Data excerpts
○ ○ ○ ○ ○

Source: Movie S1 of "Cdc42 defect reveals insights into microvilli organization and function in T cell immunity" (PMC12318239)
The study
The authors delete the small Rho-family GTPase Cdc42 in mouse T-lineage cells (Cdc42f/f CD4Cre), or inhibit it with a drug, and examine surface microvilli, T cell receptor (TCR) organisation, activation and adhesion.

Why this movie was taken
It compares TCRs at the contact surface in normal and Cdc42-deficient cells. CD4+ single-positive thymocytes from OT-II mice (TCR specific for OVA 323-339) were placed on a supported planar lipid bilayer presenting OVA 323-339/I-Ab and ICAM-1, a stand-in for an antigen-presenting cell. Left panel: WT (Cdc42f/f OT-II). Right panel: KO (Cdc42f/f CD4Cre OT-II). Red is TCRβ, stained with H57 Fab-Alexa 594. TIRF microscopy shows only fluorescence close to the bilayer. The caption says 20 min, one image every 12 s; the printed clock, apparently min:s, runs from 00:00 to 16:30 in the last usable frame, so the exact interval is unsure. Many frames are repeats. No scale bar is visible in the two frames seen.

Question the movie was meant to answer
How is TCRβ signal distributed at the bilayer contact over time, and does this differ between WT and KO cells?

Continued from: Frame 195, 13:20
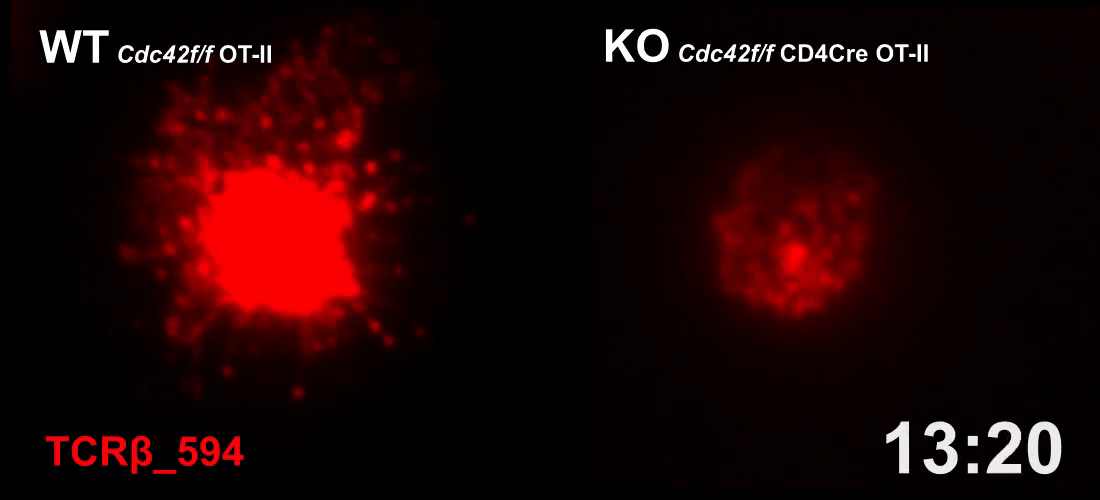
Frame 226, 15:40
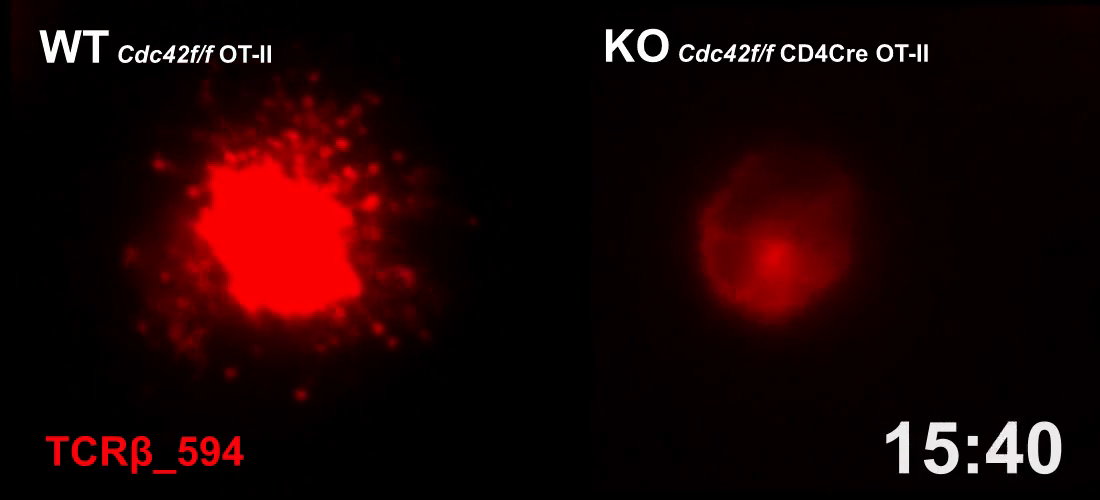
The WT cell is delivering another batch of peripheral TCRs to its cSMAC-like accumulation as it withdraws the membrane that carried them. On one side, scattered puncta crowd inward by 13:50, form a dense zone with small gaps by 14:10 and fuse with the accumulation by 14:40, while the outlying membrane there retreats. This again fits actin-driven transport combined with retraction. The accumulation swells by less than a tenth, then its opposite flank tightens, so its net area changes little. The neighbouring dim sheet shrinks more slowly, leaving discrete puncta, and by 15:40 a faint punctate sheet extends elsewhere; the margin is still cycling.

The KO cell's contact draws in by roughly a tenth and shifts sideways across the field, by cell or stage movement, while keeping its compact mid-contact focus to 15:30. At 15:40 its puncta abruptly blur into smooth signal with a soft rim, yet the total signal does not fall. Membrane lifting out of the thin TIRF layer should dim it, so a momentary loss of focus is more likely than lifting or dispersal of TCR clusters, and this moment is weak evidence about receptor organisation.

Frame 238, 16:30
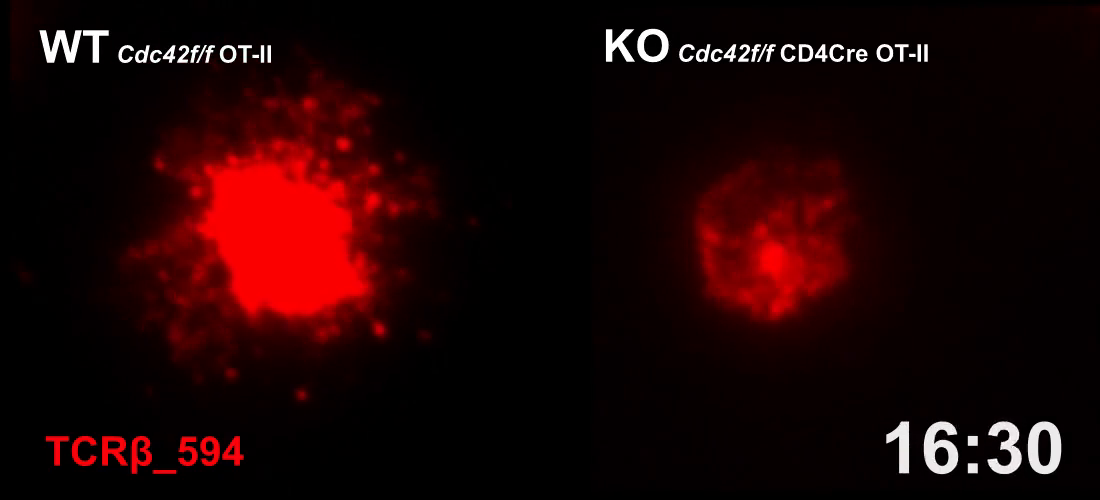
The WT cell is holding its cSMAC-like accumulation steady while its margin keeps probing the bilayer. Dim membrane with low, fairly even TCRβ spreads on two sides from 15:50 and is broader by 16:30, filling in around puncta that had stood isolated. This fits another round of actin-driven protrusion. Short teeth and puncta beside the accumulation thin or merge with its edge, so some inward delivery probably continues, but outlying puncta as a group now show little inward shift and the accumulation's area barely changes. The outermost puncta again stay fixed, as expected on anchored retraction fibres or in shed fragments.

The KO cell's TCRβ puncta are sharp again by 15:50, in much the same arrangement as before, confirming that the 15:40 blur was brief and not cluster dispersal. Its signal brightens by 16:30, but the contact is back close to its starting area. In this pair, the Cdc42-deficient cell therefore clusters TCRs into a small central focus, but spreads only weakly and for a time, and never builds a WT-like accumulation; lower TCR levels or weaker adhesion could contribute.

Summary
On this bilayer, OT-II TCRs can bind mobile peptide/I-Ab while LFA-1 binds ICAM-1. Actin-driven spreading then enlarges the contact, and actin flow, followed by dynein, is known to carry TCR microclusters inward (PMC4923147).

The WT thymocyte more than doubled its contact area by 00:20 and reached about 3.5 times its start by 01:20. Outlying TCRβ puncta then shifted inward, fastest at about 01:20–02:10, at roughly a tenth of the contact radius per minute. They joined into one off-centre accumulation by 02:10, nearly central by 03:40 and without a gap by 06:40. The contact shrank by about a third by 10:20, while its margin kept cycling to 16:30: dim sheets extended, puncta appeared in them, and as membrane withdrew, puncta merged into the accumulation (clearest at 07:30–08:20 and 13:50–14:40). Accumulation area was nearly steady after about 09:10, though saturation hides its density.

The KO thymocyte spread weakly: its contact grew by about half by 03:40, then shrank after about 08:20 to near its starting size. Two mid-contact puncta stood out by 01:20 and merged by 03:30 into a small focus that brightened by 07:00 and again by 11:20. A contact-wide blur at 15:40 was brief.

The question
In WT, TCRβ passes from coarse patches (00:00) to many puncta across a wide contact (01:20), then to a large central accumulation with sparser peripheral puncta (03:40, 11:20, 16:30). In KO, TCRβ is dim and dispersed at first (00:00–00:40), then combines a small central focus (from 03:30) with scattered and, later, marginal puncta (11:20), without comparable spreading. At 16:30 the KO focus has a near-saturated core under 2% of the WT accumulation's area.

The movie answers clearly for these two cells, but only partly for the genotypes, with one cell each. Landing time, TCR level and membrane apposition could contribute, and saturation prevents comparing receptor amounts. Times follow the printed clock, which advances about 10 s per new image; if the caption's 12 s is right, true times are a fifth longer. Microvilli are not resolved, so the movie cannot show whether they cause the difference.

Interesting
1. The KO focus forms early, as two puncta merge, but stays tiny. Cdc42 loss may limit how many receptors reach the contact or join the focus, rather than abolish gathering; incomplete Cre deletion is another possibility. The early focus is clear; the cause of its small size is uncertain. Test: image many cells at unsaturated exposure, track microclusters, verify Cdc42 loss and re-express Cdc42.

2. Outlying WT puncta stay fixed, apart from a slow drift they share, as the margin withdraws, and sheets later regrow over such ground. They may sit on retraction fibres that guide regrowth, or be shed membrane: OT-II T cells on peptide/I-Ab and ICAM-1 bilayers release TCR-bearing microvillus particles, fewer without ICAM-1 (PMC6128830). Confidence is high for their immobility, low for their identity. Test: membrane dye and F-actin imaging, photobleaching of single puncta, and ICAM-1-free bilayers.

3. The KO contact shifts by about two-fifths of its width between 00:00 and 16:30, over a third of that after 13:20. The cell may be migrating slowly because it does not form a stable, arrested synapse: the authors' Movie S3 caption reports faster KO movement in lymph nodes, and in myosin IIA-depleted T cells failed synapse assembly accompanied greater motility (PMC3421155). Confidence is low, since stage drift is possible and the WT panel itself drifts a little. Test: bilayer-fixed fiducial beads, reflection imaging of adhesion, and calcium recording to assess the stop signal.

○ ○ ○ ○ ○

Task description | Search the entries for the string "surface" and collect each line that has it.

Answer section |
The authors delete the small Rho-family GTPase Cdc42 in mouse T-lineage cells (Cdc42f/f CD4Cre), or inhibit it with a drug, and examine surface microvilli, T cell receptor (TCR) organisation, activation and adhesion.
It compares TCRs at the contact surface in normal and Cdc42-deficient cells. CD4+ single-positive thymocytes from OT-II mice (TCR specific for OVA 323-339) were placed on a supported planar lipid bilayer presenting OVA 323-339/I-Ab and ICAM-1, a stand-in for an antigen-presenting cell. Left panel: WT (Cdc42f/f OT-II). Right panel: KO (Cdc42f/f CD4Cre OT-II). Red is TCRβ, stained with H57 Fab-Alexa 594. TIRF microscopy shows only fluorescence close to the bilayer. The caption says 20 min, one image every 12 s; the printed clock, apparently min:s, runs from 00:00 to 16:30 in the last usable frame, so the exact interval is unsure. Many frames are repeats. No scale bar is visible in the two frames seen.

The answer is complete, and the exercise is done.